YOUR INSTRUCTIONS: Look through the records below and collect all lines that hold the string "compare".

EXERCISE INPUT:
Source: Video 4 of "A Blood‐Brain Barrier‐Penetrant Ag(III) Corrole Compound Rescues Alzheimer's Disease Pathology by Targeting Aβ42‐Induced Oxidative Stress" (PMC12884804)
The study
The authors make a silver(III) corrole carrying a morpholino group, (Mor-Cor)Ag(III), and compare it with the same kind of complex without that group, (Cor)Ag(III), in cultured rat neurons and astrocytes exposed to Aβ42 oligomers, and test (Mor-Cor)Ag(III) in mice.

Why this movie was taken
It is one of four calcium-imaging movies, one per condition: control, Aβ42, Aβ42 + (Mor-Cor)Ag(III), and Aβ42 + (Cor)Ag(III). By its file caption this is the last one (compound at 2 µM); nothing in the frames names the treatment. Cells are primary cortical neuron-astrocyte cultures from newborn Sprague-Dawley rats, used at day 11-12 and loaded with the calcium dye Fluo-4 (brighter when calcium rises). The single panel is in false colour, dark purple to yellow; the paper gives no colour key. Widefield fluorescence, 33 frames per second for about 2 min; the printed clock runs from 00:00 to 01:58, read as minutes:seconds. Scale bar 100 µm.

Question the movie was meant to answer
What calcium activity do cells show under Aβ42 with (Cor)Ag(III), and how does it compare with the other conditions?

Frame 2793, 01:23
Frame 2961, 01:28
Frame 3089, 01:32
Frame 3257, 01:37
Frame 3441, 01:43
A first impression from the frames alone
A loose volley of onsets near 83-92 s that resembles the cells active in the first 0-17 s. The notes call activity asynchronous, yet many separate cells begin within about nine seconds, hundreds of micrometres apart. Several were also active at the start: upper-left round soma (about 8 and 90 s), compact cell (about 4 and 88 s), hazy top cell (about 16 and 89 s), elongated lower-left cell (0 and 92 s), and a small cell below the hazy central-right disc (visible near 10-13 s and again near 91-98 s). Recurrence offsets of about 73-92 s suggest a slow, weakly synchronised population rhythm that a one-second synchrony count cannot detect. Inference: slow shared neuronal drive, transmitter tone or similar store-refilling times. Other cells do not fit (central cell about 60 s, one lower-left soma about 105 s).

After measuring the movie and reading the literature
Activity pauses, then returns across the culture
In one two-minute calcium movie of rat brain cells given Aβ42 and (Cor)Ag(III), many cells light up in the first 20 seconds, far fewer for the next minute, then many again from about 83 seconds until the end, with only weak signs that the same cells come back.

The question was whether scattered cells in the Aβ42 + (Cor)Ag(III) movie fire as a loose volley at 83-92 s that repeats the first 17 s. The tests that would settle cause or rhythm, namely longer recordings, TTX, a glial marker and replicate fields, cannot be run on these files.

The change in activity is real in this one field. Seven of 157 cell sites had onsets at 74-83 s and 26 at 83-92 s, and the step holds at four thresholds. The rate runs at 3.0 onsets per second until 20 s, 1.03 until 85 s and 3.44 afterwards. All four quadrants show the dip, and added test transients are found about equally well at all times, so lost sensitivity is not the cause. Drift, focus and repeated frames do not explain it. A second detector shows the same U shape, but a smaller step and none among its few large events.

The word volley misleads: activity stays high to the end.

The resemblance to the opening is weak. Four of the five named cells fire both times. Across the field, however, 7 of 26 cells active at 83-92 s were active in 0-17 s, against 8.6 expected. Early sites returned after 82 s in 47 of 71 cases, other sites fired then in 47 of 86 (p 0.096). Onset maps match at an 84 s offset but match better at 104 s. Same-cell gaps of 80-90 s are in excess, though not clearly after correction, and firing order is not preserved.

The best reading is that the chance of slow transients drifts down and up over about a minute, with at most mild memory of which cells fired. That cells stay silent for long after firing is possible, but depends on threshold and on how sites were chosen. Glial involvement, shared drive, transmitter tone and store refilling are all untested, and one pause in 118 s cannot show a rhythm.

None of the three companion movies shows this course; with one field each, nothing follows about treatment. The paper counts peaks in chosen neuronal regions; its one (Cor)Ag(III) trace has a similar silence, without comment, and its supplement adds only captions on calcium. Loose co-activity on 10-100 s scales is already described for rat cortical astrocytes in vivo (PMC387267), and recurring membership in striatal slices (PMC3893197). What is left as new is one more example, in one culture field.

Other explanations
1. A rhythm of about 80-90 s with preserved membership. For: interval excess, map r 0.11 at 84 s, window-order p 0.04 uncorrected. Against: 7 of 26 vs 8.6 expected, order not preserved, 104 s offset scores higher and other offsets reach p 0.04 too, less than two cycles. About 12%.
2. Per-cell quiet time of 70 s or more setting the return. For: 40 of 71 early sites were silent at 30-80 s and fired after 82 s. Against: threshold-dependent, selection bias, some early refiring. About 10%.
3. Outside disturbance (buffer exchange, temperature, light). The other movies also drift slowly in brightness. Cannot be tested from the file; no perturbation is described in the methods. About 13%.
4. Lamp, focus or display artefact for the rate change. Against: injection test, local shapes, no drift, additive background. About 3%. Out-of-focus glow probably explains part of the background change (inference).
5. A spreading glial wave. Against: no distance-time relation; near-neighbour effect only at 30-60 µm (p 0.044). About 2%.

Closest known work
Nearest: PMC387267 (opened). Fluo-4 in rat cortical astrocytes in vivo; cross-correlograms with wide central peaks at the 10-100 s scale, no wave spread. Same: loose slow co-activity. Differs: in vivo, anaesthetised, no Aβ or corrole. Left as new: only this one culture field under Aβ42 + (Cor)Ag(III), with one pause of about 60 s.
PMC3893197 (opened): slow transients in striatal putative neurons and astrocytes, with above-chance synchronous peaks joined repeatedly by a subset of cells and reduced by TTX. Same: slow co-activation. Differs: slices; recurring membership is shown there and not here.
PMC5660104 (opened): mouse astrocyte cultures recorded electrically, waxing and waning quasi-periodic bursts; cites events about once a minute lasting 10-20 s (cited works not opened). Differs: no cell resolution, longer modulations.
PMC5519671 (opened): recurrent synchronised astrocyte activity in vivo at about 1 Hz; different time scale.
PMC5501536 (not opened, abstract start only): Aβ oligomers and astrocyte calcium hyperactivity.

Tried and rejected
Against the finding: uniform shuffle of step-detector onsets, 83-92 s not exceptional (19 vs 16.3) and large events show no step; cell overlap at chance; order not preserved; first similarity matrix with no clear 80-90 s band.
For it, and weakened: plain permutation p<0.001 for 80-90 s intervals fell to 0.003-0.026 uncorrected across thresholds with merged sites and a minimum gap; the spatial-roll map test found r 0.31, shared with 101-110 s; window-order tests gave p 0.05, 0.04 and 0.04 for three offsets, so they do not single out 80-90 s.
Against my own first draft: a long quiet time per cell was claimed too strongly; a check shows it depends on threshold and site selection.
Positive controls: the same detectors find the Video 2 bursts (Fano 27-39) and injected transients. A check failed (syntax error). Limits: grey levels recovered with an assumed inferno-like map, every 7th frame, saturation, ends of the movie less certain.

SOLUTION FOR THIS EXERCISE:
The authors make a silver(III) corrole carrying a morpholino group, (Mor-Cor)Ag(III), and compare it with the same kind of complex without that group, (Cor)Ag(III), in cultured rat neurons and astrocytes exposed to Aβ42 oligomers, and test (Mor-Cor)Ag(III) in mice.
What calcium activity do cells show under Aβ42 with (Cor)Ag(III), and how does it compare with the other conditions?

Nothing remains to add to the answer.